Schönberger and Ramge’s overly rosy view of Big Data potential may blind them to how it can be abused to create Big Brothers. User awareness of what data a service is tracking does not preclude this. They underestimate the education of users to beware of scams, much less the robotizing effect of being funneled deeper into existing preferences, while information outside them is withheld.
But Schönberger and Ramge are aware of the dangers of data monopolies. Facebook and Google eat 90% of all on-line advertising because ads are targeted and viewers can click through to place orders. They’ve been described as too necessary to fail. The authors propose requiring dominant AI services to give data to others that can also use it. They toy with taxing robots or taxing data, assets where “the real value lies.” Is that enough? Being market focused, they largely ignore abuse of AI by natural monopolies like government agencies, or by captive services like health care and education.
I did not find what I was hoping for in Reinventing Capitalism. Can Big Data help us balance multiple objectives when environmental issues must take priority? If Big Data can help match people on teams, it can be trained to help match what we can do to the regenerative needs of a local environment – or can it?

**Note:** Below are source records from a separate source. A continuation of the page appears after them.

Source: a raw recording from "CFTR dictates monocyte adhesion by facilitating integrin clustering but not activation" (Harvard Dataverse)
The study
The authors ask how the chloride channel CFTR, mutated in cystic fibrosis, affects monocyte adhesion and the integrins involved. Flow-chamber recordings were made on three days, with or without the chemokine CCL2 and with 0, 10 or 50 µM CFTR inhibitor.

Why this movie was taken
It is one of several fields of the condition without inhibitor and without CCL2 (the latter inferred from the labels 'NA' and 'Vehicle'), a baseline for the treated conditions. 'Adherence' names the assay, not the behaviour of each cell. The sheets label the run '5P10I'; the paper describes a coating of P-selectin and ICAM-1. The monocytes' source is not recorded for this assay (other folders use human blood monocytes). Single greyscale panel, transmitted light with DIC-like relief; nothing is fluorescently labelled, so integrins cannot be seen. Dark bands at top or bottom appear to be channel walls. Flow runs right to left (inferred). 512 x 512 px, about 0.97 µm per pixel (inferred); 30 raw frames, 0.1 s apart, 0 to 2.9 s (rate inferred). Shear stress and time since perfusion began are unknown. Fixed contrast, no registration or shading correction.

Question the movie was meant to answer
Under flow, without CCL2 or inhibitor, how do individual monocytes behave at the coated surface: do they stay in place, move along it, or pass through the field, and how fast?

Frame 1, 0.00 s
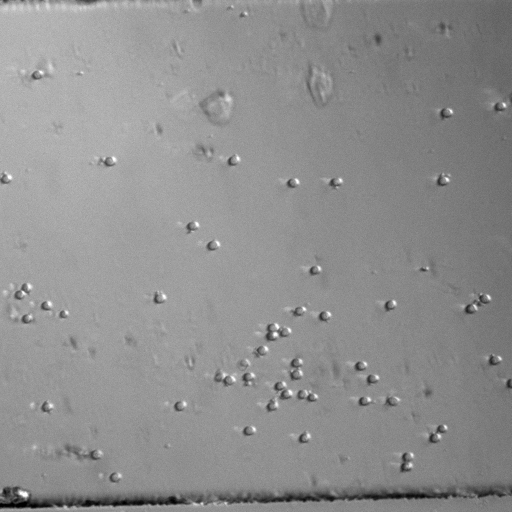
Monocytes are being carried over a surface that mimics inflamed endothelium, and the question is how well they can hold on. The reported coating offers two kinds of ligand. In leukocytes generally, P-selectin binds PSGL-1 on microvilli through fast bonds that capture cells and let them roll, while ICAM-1 binds β2 integrins such as LFA-1 and Mac-1. Those integrins hold firmly only once activated, classically by chemokine signals such as CCL2. With neither CCL2 nor CFTR inhibitor here, the field shows what selectin bonds and basal or selectin-triggered integrin activity can sustain against drag, the baseline for asking whether CFTR alters adhesion.

Roughly fifty monocytes lie in focus near the coated surface, singly and in pairs or small groups, densest in the lower middle of the channel. Nearly all are compact and round, about 10–12 µm across, with little sign of the flattening that follows prolonged firm adhesion. The groups may reflect captured cells slowing or recruiting others, but chance or uneven coating would also produce them. Pale streaks on the presumed downstream side are shared by many cells and could be optical, so I would not call them tethers. One frame cannot separate arrested, rolling and passing cells; displacement over the next seconds will.

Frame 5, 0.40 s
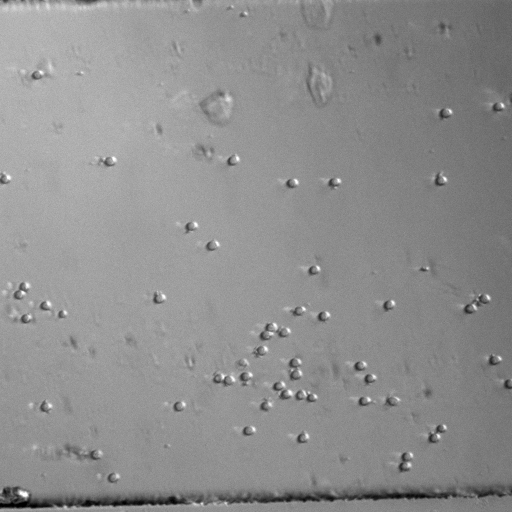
Most monocytes are rolling slowly while still bound, and a minority hold their place. Debris on the surface stays fixed, yet most cells creep about 0.5–2 µm in the presumed flow direction, roughly 1–5 µm/s. An unattached cell shows the contrast: at 0.3 s one smears into a faint streak about 400 µm long in a single exposure, so it moves near 4 mm/s, presumably higher in the flow. Bonds are therefore taking most of the drag on the rollers. A few, such as the pair with a thin feature between them beside the central cluster, show no clear displacement.

Two clustered cells go about 4–6 µm, near 10–15 µm/s, and unevenly: one covers most of its distance early and then slows, while the other moves little at first and accelerates to about 30 µm/s. That fits stochastic loss and renewal of a few bonds, as in P-selectin–PSGL-1 rolling elsewhere, though uneven coating or contact with neighbours could contribute. On one upstream cell, a surface bump shifts forward over the top, suggesting rotation rather than sliding. The stationary cells could be integrin-held or merely pausing on selectin; 0.4 s cannot tell.

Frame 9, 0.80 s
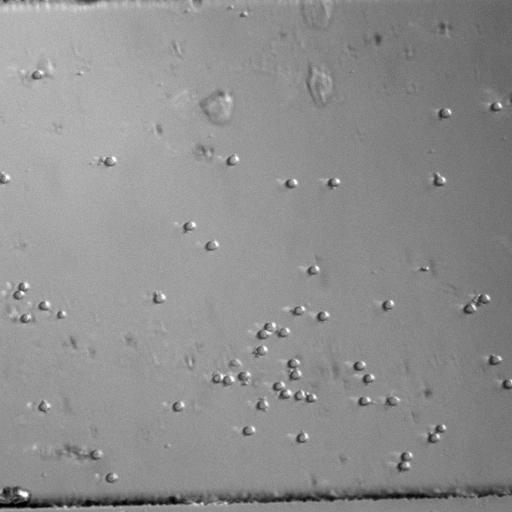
Bonds keep yielding one by one while capture holds: most monocytes creep on by about 0.5–1.5 µm (1–4 µm/s), and none comes free. Unattached cells do pass, but as faint streaks. One enters at 0.6 s and has run out of the downstream side by 0.7 s, covering more than 340 µm in a tenth of a second, over 3 mm/s. That is about a thousand times faster than the rollers, although the cell probably rides higher in the flow. On the upstream monocyte noted earlier, the bump moves farther downstream than the cell body, strengthening the case for rolling rather than sliding.

Speed still varies within individual cells. The faint monocyte in the central cluster, which had almost paused, accelerates to nearly 30 µm/s and then slows, covering about 8 µm. A lower neighbour advances about 4 µm, fastest at the start. Such lurch-and-brake motion fits loss of a trailing bond followed by new, probably P-selectin–PSGL-1, bonds at the front. The faint cell may sit slightly off the focal plane, so its grip could be looser.

The pair joined by the thin feature and several isolated cells remain in place, now for about 0.8 s. This makes brief pauses less likely and basal integrin–ICAM-1 holding somewhat more plausible, though clustered selectin bonds could still suffice.

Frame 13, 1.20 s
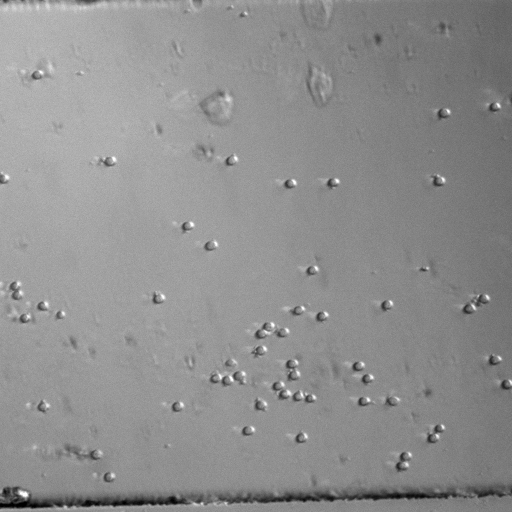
The bonds holding one monocyte in the far-downstream cluster have given way in a burst, but it is still captured. The upper cell of a touching pair creeps at about 10 µm/s for 0.1 s, then runs at roughly 25 µm/s and slows slightly, covering 7–8 µm. Its partner creeps less than 2 µm, so the mobile cell passes from its upstream to its downstream side. Two cells sharing nearly the same flow and patch of coating thus differ several-fold, which favours chance bond rupture over local drag, though the mobile cell could also be pivoting around its slower neighbour.

In the central cluster the faint cell advances only about 4 µm, braking from its earlier lurch without stopping, as expected if new selectin bonds keep replacing lost ones. The lower neighbour that had lurched with it has settled to about 1.5 µm, while another nearby cell now speeds up and covers 4–5 µm, so fast phases pass from cell to cell. Most others still creep 0.5–1 µm.

Several isolated cells and the upstream member of the pair with the thin feature have held for 1.2 s, making stable, possibly integrin-supported adhesion more plausible but unproven. The pair's downstream member has crept about half a micrometre. No cell visibly detaches.

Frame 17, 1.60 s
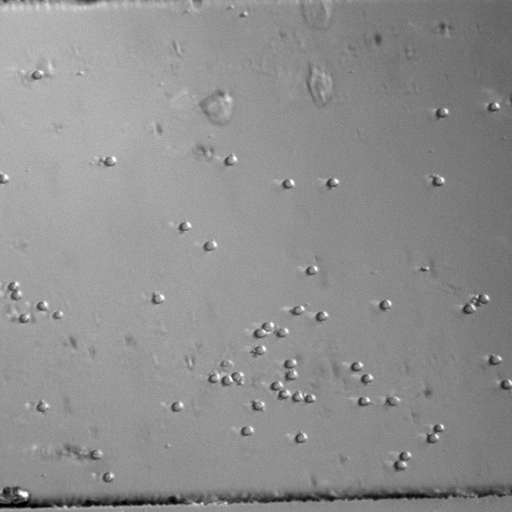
New bonds have restrained the monocyte that ran past its partner in the far-downstream cluster. From about 25 µm/s it has fallen to roughly 5 µm/s, advancing only about 2 µm beside a partner that moves just over 1 µm. Its burst was therefore a transient loss of grip, not the start of release. Probably fresh P-selectin–PSGL-1 bonds took up the load, although contact with its neighbour could have helped.

The faint cell in the central cluster now rolls at about 10 µm/s, covering some 4 µm without a lurch as large as before. Even turnover of a few bonds would explain this, as would a looser hold. The other cells around it have settled to about 1–3 µm, so fast phases seem to be temporary states of individual cells.

Several isolated monocytes and the upstream member of the pair with the thin feature still do not move after 1.6 s, consistent with basal integrin–ICAM-1 support but not proof of it. The downstream member is not fixed: it creeps steadily at about half a micrometre per second, so some cells that seemed arrested are only very slow. No monocyte visibly detaches.

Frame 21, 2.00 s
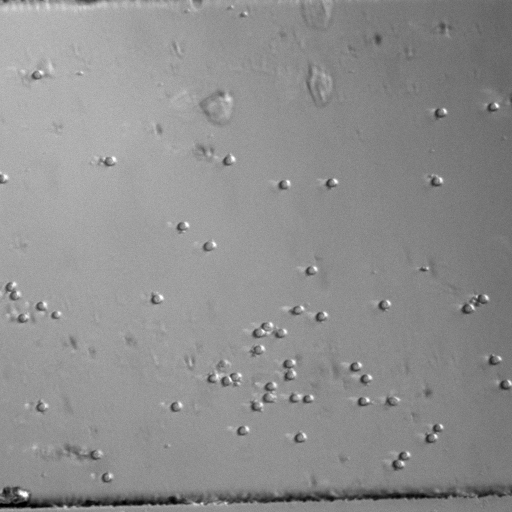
One monocyte in the central cluster has suddenly lost most of its grip. It creeps for about 0.2 s at roughly 10 µm/s, then smears into a pale, indistinct shape and reappears about 12 µm farther downstream, averaging roughly 60 µm/s. This is the fastest run so far by a captured cell. The smear could mean movement during the exposure, a brief lift from the focal plane, or both. Probably its last load-bearing bonds broke together, letting it skip rather than roll. It ends paler than its neighbours, beside another bound cell, so whether it has been recaptured is still open.

The touching neighbour just above it speeds up over the same 0.4 s, from about 7 to over 20 µm/s, so contact may have linked the two. The two cells behind it advance only about 2 µm, so flow alone does not set when grip fails. Two isolated cells average about 9 µm/s.

From 1.8 s a freely carried cell runs close along the lower channel wall at roughly 0.7–0.9 mm/s. Its speed, more than ten times that of the skip, suggests the skipping cell stayed partly restrained or very near the surface.

Several isolated cells and the upstream member of the pair with the thin feature have now held for 2 s, so weak and firmer adhesion coexist without CCL2.

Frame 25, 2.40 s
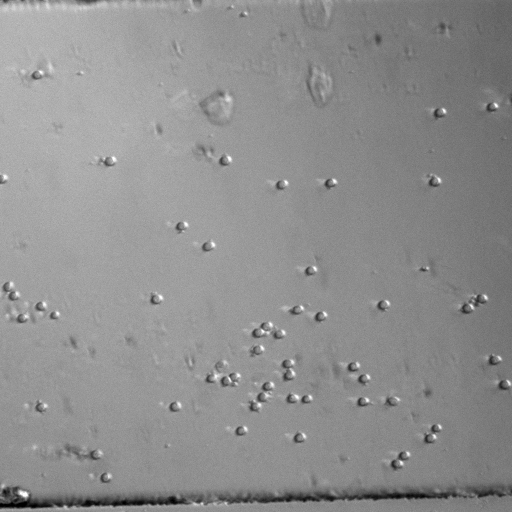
Bonds have caught the monocyte that skipped through the central cluster, though its hold is still weak. It creeps only about 3 µm over 0.3 s, near 8–10 µm/s, then slips roughly another 2–2.5 µm in the last 0.1 s and ends almost touching the next cell downstream. The 12 µm skip therefore led to recapture rather than release. New P-selectin–PSGL-1 bonds probably formed quickly because the cell stayed within reach of the coating, but too few formed to stop the next slip. Contact with nearby cells could also have slowed it.

The neighbour above it slows to some 6–7 µm/s. Most other rolling monocytes advance 0.5–1.5 µm, while one isolated upper cell continues at about 8 µm/s.

The free cell along the lower channel wall keeps a steady 0.9 mm/s until it swerves around a deposit on the wall. At 2.4 s it is sharp rather than streaked, abruptly slowed just past the deposit at the edge of view. The deposit may have blocked it, sheltered it from flow or offered something to bind. One or two fainter streaks cross mid-channel at 2.2–2.3 s, above 2 mm/s.

Several isolated cells and the upstream member of the pair with the thin feature have held for 2.4 s, while the downstream member has crept about 1.5 µm. None of the slow rollers has clearly become firmly arrested, and none visibly detaches.

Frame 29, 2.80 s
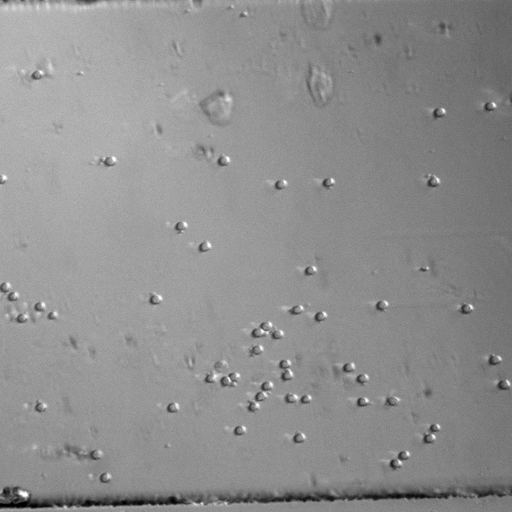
One monocyte has lost its hold completely, the first clear release in this movie. The upper cell of the tight pair on the upstream side creeps about 2–3 µm over 0.3 s, speeding up from about 6 to over 10 µm/s, and is gone 0.1 s later, along with small particles between it and its partner. The partner barely moves, so flow alone does not explain the loss. Probably the last few P-selectin–PSGL-1 bonds broke before new ones formed, with no engaged integrin to back them up.

A streak at least 140 µm long starts at the partner and fades downstream. It is probably the freed cell blurred during the exposure, already faster than 1 mm/s, with the fading suggesting that it lifts off the surface. Two more streaks enter from upstream at the same moment, one in mid-channel and one near the lower wall, so other unattached cells are passing.

The cell slowed past the wall deposit slips out of view by 2.7 s. The central-cluster cells move no more than about 3 µm, so the earlier skip has not led to release. A few other rollers reach 9–12 µm/s. In the pair with the thin feature, only the upstream cell is still fixed at 2.8 s; its mate has crept about 2 µm.

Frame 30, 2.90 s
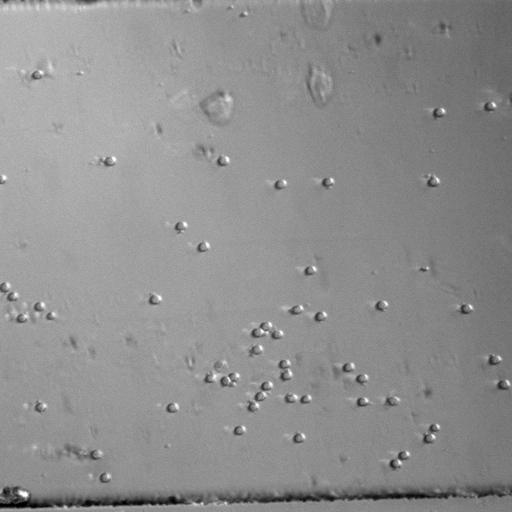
The attached monocytes hold through this last 0.1 s: most advance 0.5 µm or less, while one isolated cell and one in the far-downstream cluster move 1–2 µm, about 15 µm/s. The freed cell's site stays empty beside its still-bound partner, confirming release. A faint streak continues along its path and out of the field, some 260 µm in 0.1 s. If this is the same cell, it now exceeds 2.5 mm/s, probably because it has risen into faster flow. The cell that skipped through the central cluster barely moves, so it remains captured.

The streak in mid-channel advances at least 150 µm, about 1.5 mm/s, and the one near the lower wall about 260 µm or more. These unattached cells travel several hundred to over a thousand times faster than typical rollers. They could ride higher in the flow, so bonds need not account for the whole difference.

Without CCL2, these monocytes thus mostly roll slowly and irregularly, probably on P-selectin–PSGL-1. A minority, including the upstream member of the pair with the thin feature, stay in place throughout. Integrin holding is plausible there, but 2.9 s without labels cannot establish it.

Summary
P-selectin on the coating probably captures these monocytes through PSGL-1, and turnover of a few bonds lets most creep downstream. Over 2.9 s most advance 4–12 µm (about 1.5–4.5 µm/s), and the fastest bound cells about 20–25 µm. A surface bump that shifts from the trailing to the leading side of one cell supports rolling rather than sliding.

Grip fails unevenly. One monocyte bursts to 25 µm/s near 1.2 s, then slows. Another skips about 12 µm between 1.8 and 2.0 s and is recaptured. One upstream cell is lost by 2.8 s while its partner stays bound, and leaves as a streak faster than 1 mm/s. Unattached cells pass through the field from the start, blurred into faint streaks at roughly 1–4 mm/s.

About five cells stay in place throughout. In the pair with the thin feature only the upstream member is fixed, while the other creeps about 2 µm. Basal integrin–ICAM-1 holding could explain the fixed cells, and P-selectin contact alone can activate β2 integrins locally within a second in neutrophils (PMC9692129), but nothing here shows it.

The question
The movie shows all three behaviours. Most monocytes move along the surface, typically at 1.5–4.5 µm/s, with a few averaging 5–9 µm/s and brief bursts to 25–60 µm/s. Comparing 0.00 with 2.90 s shows this, and 0.80–2.40 s shows the irregularity. About five of roughly fifty stay in place to within about 1 µm. One clearly detaches (present at 2.70 s, absent at 2.80 s). At least eight other cells appear to pass through as streaks, for example at 0.3, 0.6–0.7, 1.8–2.4 and 2.8–2.9 s. The slowest, hugging the side wall, goes about 0.9 mm/s; most exceed 2 mm/s. Their height is unknown, and fainter ones may be missed.

Absolute speeds depend on the inferred scale and frame rate. The clip is too short to establish firm arrest, cannot identify integrins, and cannot by itself show what CFTR does.

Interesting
1. Touching monocytes often swing around each other. In at least three pairs, one cell moves from beside or upstream of its partner to its downstream side. Cell–cell adhesion or hydrodynamic shielding could couple them. The rearrangement is clear, its cause is not, and another close pair drifts apart. Blocking L-selectin or PSGL-1, or diluting the cells, would help separate these.

2. Surface material may hold or slow cells without integrins. At least three of the fixed monocytes lie against it, though it may be their own residue. A free cell running along the side wall swerves at a deposit and drops from about 0.9 mm/s to near rest for 0.1–0.2 s before leaving the field. The number is small. β2-integrin blockade, EDTA and ICAM-1-free coating would test it.

3. A skip can end in recapture: the cell that ran 12 µm was back near 8 µm/s by 2.1 s, near bound neighbours. Rebinding to the coating is likely, and braking by neighbours is possible. Faster imaging with labelled microvilli, at varied P-selectin density and cell spacing, would distinguish them.

Schönberger and Ramge have mixed ideas about the future of employment when Big Data is widely deployed. They see pattern matching already being used to better match people with work to be done. Matching employees with employers may devalue the role of pay in job selection because if people really enjoy what they do and who they work with, salary is a secondary consideration – as long as it is adequate.
However, masses of people excluded from any meaningful work is a strong possibility, so Guaranteed Basic Income is apt to become a necessary public policy. Funding it might require new thinking about a different economic system because with the present system it would eat the majority of today’s government budget.
Schönberger and Ramge end upbeat. The job of AI and Big Data is to let humans be human, not to prod us into mindless consumption or trick us into pseudo rational living. They do provoke thought, so perhaps they can provoke themselves into thinking more broadly and deeply on how we can overcome downsides to get from here to a dimply perceived there. This reviewer certainly empathizes with that challenge.